Saved data entries

═══

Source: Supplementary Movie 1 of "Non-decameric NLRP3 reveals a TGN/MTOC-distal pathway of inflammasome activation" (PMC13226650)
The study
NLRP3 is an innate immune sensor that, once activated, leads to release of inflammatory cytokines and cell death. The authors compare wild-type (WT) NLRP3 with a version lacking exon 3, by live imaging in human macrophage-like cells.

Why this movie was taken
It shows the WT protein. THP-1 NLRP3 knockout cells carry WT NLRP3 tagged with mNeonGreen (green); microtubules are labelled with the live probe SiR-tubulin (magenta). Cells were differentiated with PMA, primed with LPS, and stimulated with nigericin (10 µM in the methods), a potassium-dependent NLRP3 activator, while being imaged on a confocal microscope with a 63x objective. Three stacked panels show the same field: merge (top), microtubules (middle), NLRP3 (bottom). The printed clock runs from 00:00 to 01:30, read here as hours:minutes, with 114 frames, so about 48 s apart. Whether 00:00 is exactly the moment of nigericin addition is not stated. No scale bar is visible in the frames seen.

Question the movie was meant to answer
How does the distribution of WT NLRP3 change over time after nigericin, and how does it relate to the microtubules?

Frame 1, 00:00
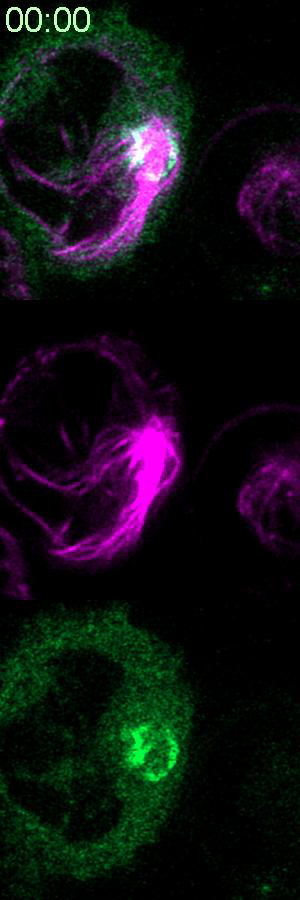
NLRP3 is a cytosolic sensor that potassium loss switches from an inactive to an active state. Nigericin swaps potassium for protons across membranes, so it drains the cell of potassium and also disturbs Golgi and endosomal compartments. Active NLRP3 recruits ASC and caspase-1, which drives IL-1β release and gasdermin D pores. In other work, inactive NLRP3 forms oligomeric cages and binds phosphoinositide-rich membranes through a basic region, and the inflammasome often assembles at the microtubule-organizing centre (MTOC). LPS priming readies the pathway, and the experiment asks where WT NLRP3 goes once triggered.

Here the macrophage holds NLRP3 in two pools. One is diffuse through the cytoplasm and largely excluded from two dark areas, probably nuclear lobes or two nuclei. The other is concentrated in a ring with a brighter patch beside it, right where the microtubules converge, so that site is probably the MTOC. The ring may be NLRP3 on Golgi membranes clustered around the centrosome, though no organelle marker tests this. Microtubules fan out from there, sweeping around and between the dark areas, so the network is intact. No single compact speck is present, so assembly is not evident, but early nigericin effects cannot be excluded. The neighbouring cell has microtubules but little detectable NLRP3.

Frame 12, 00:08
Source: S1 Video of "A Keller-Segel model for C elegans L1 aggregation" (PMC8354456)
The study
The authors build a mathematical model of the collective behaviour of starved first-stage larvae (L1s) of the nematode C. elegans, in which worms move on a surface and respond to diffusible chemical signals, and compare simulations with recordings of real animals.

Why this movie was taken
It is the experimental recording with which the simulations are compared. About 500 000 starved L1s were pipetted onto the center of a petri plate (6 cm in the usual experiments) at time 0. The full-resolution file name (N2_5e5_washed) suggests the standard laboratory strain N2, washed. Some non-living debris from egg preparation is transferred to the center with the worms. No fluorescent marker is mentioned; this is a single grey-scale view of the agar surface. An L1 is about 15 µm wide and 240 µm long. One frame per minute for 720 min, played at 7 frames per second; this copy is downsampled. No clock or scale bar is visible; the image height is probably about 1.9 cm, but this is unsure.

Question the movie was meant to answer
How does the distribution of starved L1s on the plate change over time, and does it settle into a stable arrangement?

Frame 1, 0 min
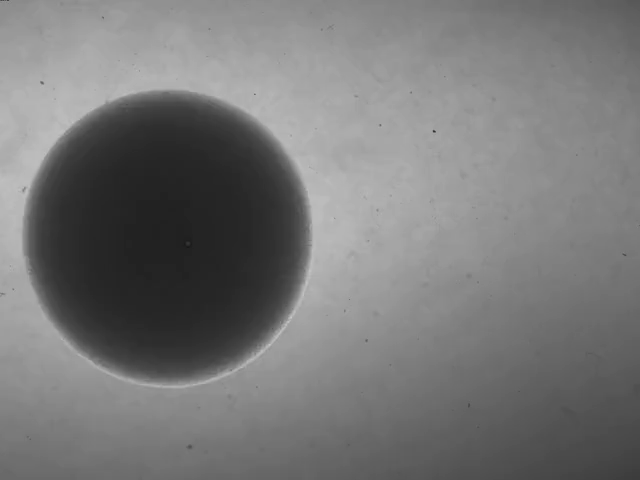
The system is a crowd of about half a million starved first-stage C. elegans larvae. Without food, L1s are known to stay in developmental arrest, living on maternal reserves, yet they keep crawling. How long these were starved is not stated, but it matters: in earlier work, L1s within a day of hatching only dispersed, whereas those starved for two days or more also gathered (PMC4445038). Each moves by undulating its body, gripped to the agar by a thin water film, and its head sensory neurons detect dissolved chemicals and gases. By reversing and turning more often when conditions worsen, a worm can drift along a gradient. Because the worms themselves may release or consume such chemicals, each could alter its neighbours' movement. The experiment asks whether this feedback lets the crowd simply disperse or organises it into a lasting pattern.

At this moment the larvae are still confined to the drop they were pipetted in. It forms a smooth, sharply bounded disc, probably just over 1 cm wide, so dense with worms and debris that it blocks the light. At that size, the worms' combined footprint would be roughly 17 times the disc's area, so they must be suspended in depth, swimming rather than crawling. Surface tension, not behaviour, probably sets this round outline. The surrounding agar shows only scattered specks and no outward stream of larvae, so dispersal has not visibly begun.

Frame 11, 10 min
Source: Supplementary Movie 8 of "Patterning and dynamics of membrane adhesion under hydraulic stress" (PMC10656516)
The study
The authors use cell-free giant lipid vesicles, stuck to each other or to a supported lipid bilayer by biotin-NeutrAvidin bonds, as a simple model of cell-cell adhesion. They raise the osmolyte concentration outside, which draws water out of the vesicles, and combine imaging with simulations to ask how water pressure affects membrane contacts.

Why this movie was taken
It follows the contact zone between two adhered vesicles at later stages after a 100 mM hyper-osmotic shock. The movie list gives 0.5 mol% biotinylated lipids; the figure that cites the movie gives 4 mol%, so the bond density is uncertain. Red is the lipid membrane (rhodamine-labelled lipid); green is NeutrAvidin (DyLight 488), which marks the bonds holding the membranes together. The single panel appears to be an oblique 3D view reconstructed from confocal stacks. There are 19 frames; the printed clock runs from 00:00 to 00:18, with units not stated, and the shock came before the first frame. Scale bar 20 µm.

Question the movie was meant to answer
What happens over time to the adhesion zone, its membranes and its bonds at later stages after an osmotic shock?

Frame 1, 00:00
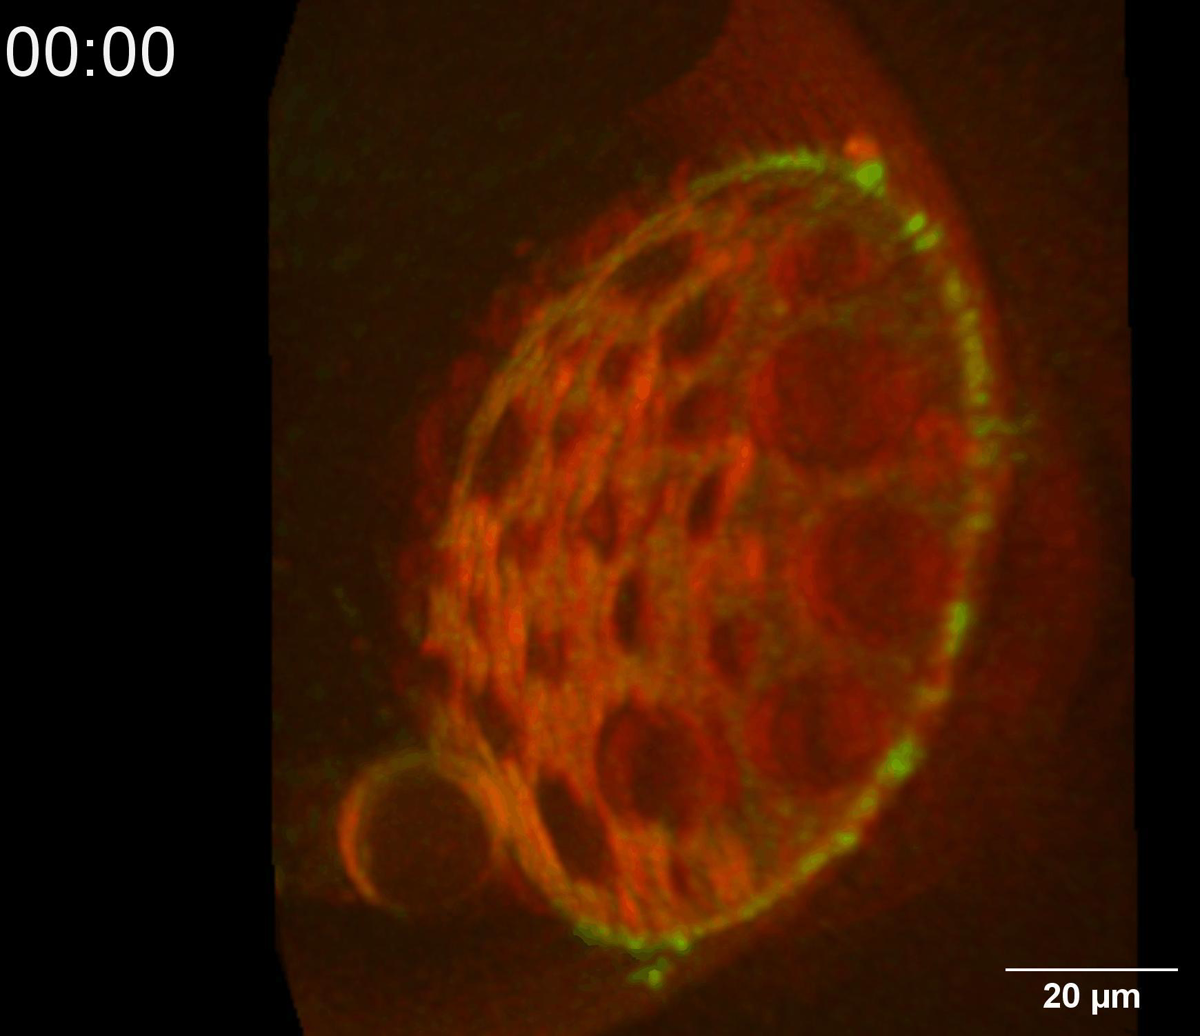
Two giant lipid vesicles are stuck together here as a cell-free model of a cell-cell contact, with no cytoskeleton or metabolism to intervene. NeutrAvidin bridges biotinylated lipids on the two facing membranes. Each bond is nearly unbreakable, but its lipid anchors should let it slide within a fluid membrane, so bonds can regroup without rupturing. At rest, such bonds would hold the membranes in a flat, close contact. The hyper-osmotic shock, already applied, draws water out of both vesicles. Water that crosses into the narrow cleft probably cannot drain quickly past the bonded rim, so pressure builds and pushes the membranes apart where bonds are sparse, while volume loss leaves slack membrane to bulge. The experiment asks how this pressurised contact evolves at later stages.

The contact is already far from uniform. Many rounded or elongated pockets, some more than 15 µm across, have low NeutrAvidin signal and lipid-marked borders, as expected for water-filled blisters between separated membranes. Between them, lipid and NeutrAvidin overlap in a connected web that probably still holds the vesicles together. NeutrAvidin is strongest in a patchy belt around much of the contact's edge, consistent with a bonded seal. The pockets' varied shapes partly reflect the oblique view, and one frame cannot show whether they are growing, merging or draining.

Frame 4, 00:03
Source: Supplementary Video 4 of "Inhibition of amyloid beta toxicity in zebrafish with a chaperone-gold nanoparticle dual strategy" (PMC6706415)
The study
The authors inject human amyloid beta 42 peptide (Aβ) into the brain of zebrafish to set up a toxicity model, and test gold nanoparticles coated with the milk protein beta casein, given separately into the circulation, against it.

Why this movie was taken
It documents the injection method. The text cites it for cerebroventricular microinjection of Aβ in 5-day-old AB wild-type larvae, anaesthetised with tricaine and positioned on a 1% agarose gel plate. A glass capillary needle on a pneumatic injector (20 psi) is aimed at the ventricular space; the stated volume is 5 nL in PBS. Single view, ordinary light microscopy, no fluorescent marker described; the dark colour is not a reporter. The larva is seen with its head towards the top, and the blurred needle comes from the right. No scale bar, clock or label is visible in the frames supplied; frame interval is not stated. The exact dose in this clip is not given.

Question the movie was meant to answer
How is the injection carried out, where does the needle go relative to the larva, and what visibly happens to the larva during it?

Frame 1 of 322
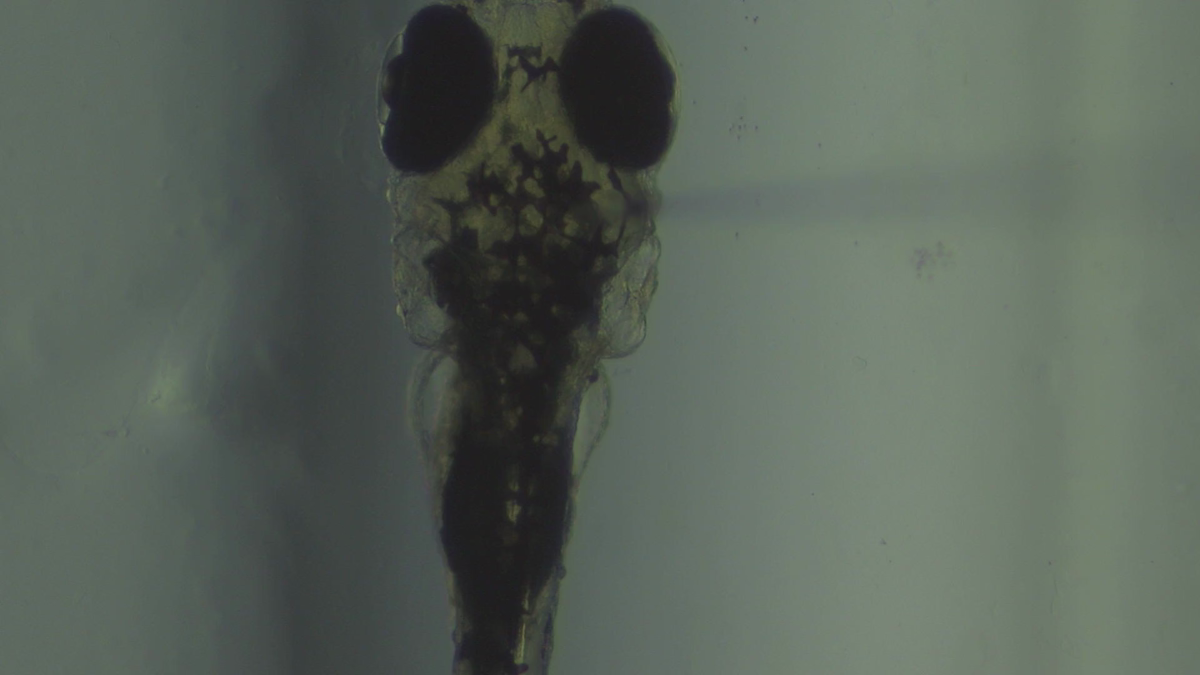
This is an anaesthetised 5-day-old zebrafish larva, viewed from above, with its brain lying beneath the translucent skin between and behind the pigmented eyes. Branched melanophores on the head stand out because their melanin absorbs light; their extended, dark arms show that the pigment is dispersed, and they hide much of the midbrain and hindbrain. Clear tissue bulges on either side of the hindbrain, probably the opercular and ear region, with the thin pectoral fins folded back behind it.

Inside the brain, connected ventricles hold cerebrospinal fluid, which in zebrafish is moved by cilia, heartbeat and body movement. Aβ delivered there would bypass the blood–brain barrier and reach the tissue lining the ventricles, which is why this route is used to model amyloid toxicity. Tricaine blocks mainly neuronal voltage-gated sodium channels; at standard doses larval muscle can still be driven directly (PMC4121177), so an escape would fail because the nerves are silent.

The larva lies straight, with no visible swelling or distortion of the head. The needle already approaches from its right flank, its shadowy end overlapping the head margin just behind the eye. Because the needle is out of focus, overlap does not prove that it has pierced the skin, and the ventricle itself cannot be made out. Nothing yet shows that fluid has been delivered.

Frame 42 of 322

═══

- Task instructions:
Among the lines of the data, identify those with the word "Video". Copy each of them.

- Answer section:
Source: S1 Video of "A Keller-Segel model for C elegans L1 aggregation" (PMC8354456)
Source: Supplementary Video 4 of "Inhibition of amyloid beta toxicity in zebrafish with a chaperone-gold nanoparticle dual strategy" (PMC6706415)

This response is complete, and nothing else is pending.